I know because I used to do them.
There’s no need to step up to next-generation sequencing for these, because you only need to check a relatively short stretch of DNA for methylation. Next-gen would be needless complication.
Good point, if there’s an easy test to for specific targets. I was just thinking off the top of my head of how you could apply NGS for detecting methylation status, so maybe Angelman and Prader-Willi aren’t the best future clinical test examples, if cheaper and easier tests exist.
Out of curiosity, what are the PCR-based assays you used? Were these using specific primers after bisulfite conversion? I know Qiagen has PCR assays for CpG islands based on restriction enzyme digests. I haven’t checked them out lately, but I found their “% of methylation” calculation to be murky. Is that “%” of methylated DNA templates (50% of the template molecules are methylated vs unmethylated), or “%” of methylation within a template molecule CpG island, or both and how can you tell by looking at Ct values. I called their tech support once years ago when they first came out (SABiosciences, actually; later acquired by Qiagen) and didn’t really get a satisfactory answer, but this might be clearer now since last time I asked.
What’s nice about the PacBio and Oxford Nanopore technology is you take bisulfite or methylation-specific digests out of it. But these aren’t FDA-approved platforms yet.
I think the real utility of NGS, though, is that–unlike making PCR primers or hybridization probes for a microarray for detection of variants, you don’t need to know the sequence beforehand.
What NGS could be useful for is genome wide association studies for SNPs that contribute to multifactorial diseases.
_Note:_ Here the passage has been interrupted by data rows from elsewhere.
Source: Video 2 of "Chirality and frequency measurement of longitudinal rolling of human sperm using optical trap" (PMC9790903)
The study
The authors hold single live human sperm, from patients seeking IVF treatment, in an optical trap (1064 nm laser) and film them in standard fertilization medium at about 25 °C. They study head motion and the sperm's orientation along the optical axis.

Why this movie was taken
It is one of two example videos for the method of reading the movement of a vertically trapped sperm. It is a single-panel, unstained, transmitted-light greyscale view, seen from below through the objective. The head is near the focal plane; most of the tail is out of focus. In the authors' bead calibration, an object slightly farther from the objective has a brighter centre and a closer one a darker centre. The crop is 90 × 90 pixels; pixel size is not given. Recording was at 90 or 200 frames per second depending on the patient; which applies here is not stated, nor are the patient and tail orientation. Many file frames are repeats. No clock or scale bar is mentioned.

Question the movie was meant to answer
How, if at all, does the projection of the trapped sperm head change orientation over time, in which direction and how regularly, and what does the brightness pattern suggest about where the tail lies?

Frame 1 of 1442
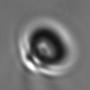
A single live human sperm is held by its head in an infrared trap, so the flagellum can no longer carry it forward and any beating must instead rock, tilt or roll the trapped cell. The head packs condensed DNA under an acrosomal cap and is flattened like a paddle. The neck joins it to a mitochondria-rich midpiece and a tail whose axonemal dyneins slide microtubules, using ATP, to produce bending waves. In free-swimming human sperm, a partly three-dimensional beat commonly makes the head roll. The experiment asks whether that drive survives here as a change in head orientation, and how steadily.

At this moment the head presents an oval profile, a dark band around a paler centre. This fits a flattened head stood roughly upright and seen nearly end-on, so the long axis of the oval can serve as a pointer for rotation. The contrast is lopsided: bright, closely spaced streaks lie along one broad flank, and faint shading extends beyond it. The neck or proximal tail probably lies on that side, perhaps farther from the objective if the bead calibration carries over, but head tilt or an uneven surface could look similar. One frame cannot show whether the flagellum is beating.

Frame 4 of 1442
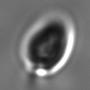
The trapped head has turned and probably tilted as well. The oval's long axis has swung to a clearly different diagonal, and the outline is longer and narrower toward one end. Because the oval looks much the same after a half turn, the swing could be roughly 70° one way or 110° the other, so these images cannot give its direction.

A rigid spin in the image plane would carry every feature around together. Instead, the faint shading beyond the head stays on nearly the same side, now next to a compact bright spot at a narrow end, while the strong bright rim lies along one flank. That fits a head that rolls and leans as its neck end moves less. The paler centre has darkened, perhaps because the head shifted toward the objective, though tilt would also do this.

So large a change across a few file frames suggests active flagellar torque rather than thermal jitter, but trap realignment could contribute. My earlier placement of the neck on a broad flank now looks insecure.

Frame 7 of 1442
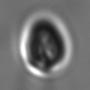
The trapped head keeps changing posture, and its long axis now points almost straight toward the side that carries the bright spot. The axis has turned by about 30° if it took the shorter path, while the brightest rim has moved to the other flank. A flat turn in the image plane would carry that bright flank with it. The swap instead suggests that the paddle-shaped head tipped or rolled, so its other side now refracts more light.

The tapered, notched end stays on much the same side, although its compact bright spot has become a short arc. That modestly favours this end as the neck, with the tail base probably continuing out of focus nearby, but no tail can be traced and the faint shading there has weakened. The centre is slightly paler, too little to separate a height change from tilt.

With about one distinct image in three file frames, these may be neighbouring camera exposures, only about 5-11 ms apart. Such quick reorientation fits a beating flagellum. Three postures cannot yet separate continuous rolling from back-and-forth rocking.

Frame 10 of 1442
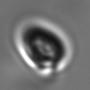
The trapped head keeps turning the way it did in the last step. On the shorter path its long axis has swung another 30-40°, counterclockwise as displayed. This time the bright flank and pale inner streak travel round with it, as they would in a largely rigid turn. Earlier I set an image-plane turn against rolling, but in an upright sperm, roll about its own length appears as exactly that turn. Two steps in one sense favour continuing roll, though one half of a wide rocking swing would look the same.

The notch beside the bright spots has moved less than the axis and no longer sits at the oval's narrow end, which weakens my reading of that end as the neck. A patch of darker shading now lies just outside it. Probably the proximal tail leans out on this side, while its beat supplies the torque. The dark shading could mean it lies nearer the objective, but tilt or refraction from the head could mimic this.

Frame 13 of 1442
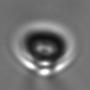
The head makes a third turn in the same sense, its long axis swinging roughly another 30-35° counterclockwise on the shorter path. Since frame 4 it has probably covered more than a quarter turn, so continuing roll, driven by the flagellum, now looks likelier than slight rocking, though a wide rock remains possible. If neighbouring exposures are 5-11 ms apart, this pace would be about 10-20 turns per second.

The paired bright spots have stayed almost still as the oval turned, and now sit midway along a broad flank with matching bright rims on either side. I was therefore wrong to treat the notch as a fixed landmark on the head. More likely, the cell rolls about an axis leaning steadily toward that side. A faint pale streak with darker borders now extends outward there, perhaps the defocused proximal tail, although light refracted by the tilted head could produce it too. The centre is a little paler, as if slightly farther from the objective, or simply tilted differently.

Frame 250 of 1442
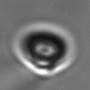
The trapped sperm is still rolling in the same sense, about ten full rolls after frame 13, so its flagellum probably keeps supplying steady torque. The oval again turns counterclockwise through successive diagonals, about 135-150° in the last 12 file frames, with no reversal. This argues against rocking, although sparse sampling could still alias the direction. Because the flattened head looks similar after half a turn, one image cycle probably represents only half a roll.

The head lengthens and its centre darkens when its broad axis points toward the bright-rimmed side, then becomes rounder and paler as it turns across. A paddle rolling about a steadily leaning axis would do this, so the darkening I tentatively attributed to a height shift in frame 4 is better explained by roll phase. Faint shading outside that rim persists but now slants differently, perhaps a defocused proximal tail at another point in its beat; its height remains unresolved.

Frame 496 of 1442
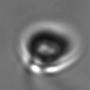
The trapped sperm keeps rolling steadily in the same sense, so its flagellum has probably supplied similar torque across many cycles, with the mean pace only about a tenth lower than up to frame 250. The oval again turns counterclockwise through about half a turn in 11-12 file frames, with no reversal. When it reaches the posture seen at frame 250, nine full rolls earlier, the outline, inner pale ring and paired bright spots nearly repeat, so the trap is holding much the same height and average lean.

Half a roll later, however, the head looks different: the spots are displaced and one end is more pointed. A whole number of rolls restores the posture and an extra half roll does not. Probably its two faces or its neck attachment are not symmetrical, although a lean that wobbles once per roll could look the same. The bright spots also vanish for part of the turn, so they depend on roll phase.

Outside the head, faint streaks shift angle but stay mostly on one side, consistent with a defocused proximal tail sweeping there. Whether it lies nearer or farther from the objective remains unresolved.

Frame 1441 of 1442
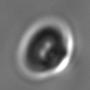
The trapped sperm is still rolling in the same sense, about 35 rolls after frame 496, so its flagellum probably still has the ATP and dynein activity to drive rotation. The drive is no longer even. Between frames 1123 and 1135 the roll almost stopped: over about 15 file frames the axis advanced little more than 20°, where some 200° would be usual. The head stood rounder and darker-centred, and the bright spots and outer streak vanished. Probably the cell stood straighter or shifted toward the objective while the tail briefly failed to turn it. It then resumed rolling in the same sense.

From about frame 1290 the roll slows, from 40-48° to roughly 25-30° per image. The last 12 file frames cover about 110°, with two small steps through postures usually crossed three to four times faster, so this is real slowing and not only variation within a roll. Weaker drive or greater drag could cause it.

The bright spot and its dark-bordered pale streak shift one way, partly return, then move further round, while the oval keeps turning. The neck and proximal tail are probably sweeping side to side as the head rolls. The pale streak suggests a tail farther from the objective, though refraction could mimic it. At the end the streak disappears and the head looks large and dark, as it usually does at this roll phase. Its centre, however, is paler than usual for this phase, so lean or height probably also varies.

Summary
An infrared trap holds the sperm's head while its flagellum, driven by ATP-powered dynein, probably supplies the torque that rolls the cell. In another trap, an inactive sperm turned hardly at all (PMC10400645), which supports an active drive. The paddle-shaped head stands roughly upright, so roll about its own length appears as rotation of an oval. The oval turned counterclockwise as displayed by about 35° per image from frames 4 to 13, and by about 41° per image on average over the whole recording, or nearly 55 full rolls. The pace fell slowly from about 46° per image before frame 250 to about 40° after frame 496. Rolling almost stopped from frame 1123 to 1135, resumed in the same sense, then slowed to about 25-30° per image near the end.

The 481 distinct images span about 2.4 s at 200 frames per second or 5.3 s at 90. The mean pace would then be about 23 or 10 full rolls per second, provided repeats are evenly spaced. Outline, centre and rim change with roll phase, as expected of a leaning, slightly asymmetric head.

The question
Largely answered. The projection rotates continuously counterclockwise, with no sustained reversal. The step from frame 1 to 4, ambiguous alone, best fits about 110° in the same sense. Each half turn takes about 12-13 file frames, mostly 9-17, so rotation is fairly regular but not uniform; the axis lingers when it points along the lean and moves faster across it. Aliasing is unlikely, because the sense stays counterclockwise even in slow stretches with steps of only 10-30°.

The bright rim and paired spots mark the side toward which the neck leans. Outside them lies a pale streak with dark borders, clearest at frames 31, 1108 and 1429. By the bead calibration this puts the tail farther from the objective, with the head nearer. In the companion example movie the contrast is reversed, with a dark tail patch, and the head turns clockwise. Free human sperm turn counterclockwise seen from head to tail (PMC10729817), which fits both movies if the displays are not mirrored. Refraction by the tilted head could still mimic the streak. In another of the study's movies a nearly motionless trapped head also shows a bright rim and one-sided shading, so these alone do not prove beating.

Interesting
First, the roll stalls from about frame 1123 to 1135, for about 25-55 ms, while the bright spots and streak vanish and the centre darkens. The flagellum may have briefly lost torque, or the cell may have straightened or moved toward the objective. I am confident of the stall, but not its cause. Faster imaging of head and tail together, at several laser powers, would separate these.

Second, the bright notch stays mostly on one side while the oval turns past it, swinging to either side but keeping the same average position throughout. The cell probably rolls about an axis with a steady lean and a sweeping neck; frame 1441 is one such excursion. Confidence is moderate, since trap or illumination asymmetry could help hold the pattern in place. Rotating the illumination or refocusing onto the neck would test this.

Third, postures a whole roll apart resemble each other more than postures half a roll apart, throughout the recording. The head faces or neck attachment are therefore probably asymmetric, although a lean locked to each roll could do the same. Confidence is moderate to high for the pattern and moderate for its cause. The late slowing, over roughly the last 50 images, may reflect a weaker beat, greater drag or laser damage; longer recordings and trapped immotile sperm would distinguish these.

Figure 1 in this article (Chapter 11: Genome-Wide Association Studies) is a graph of Effect Size (Odds Ratio) versus Allele Frequency.
Interesting that our FDA-approved CFTR gene is used as their example of rare(r) variants having a very large effect in a specific disease. NGS can be useful for identifying common variants that have much less effect individually but are associated with something more general like cardiovascular disease that’s not a classic, easy to follow example of Mendelian inheritance.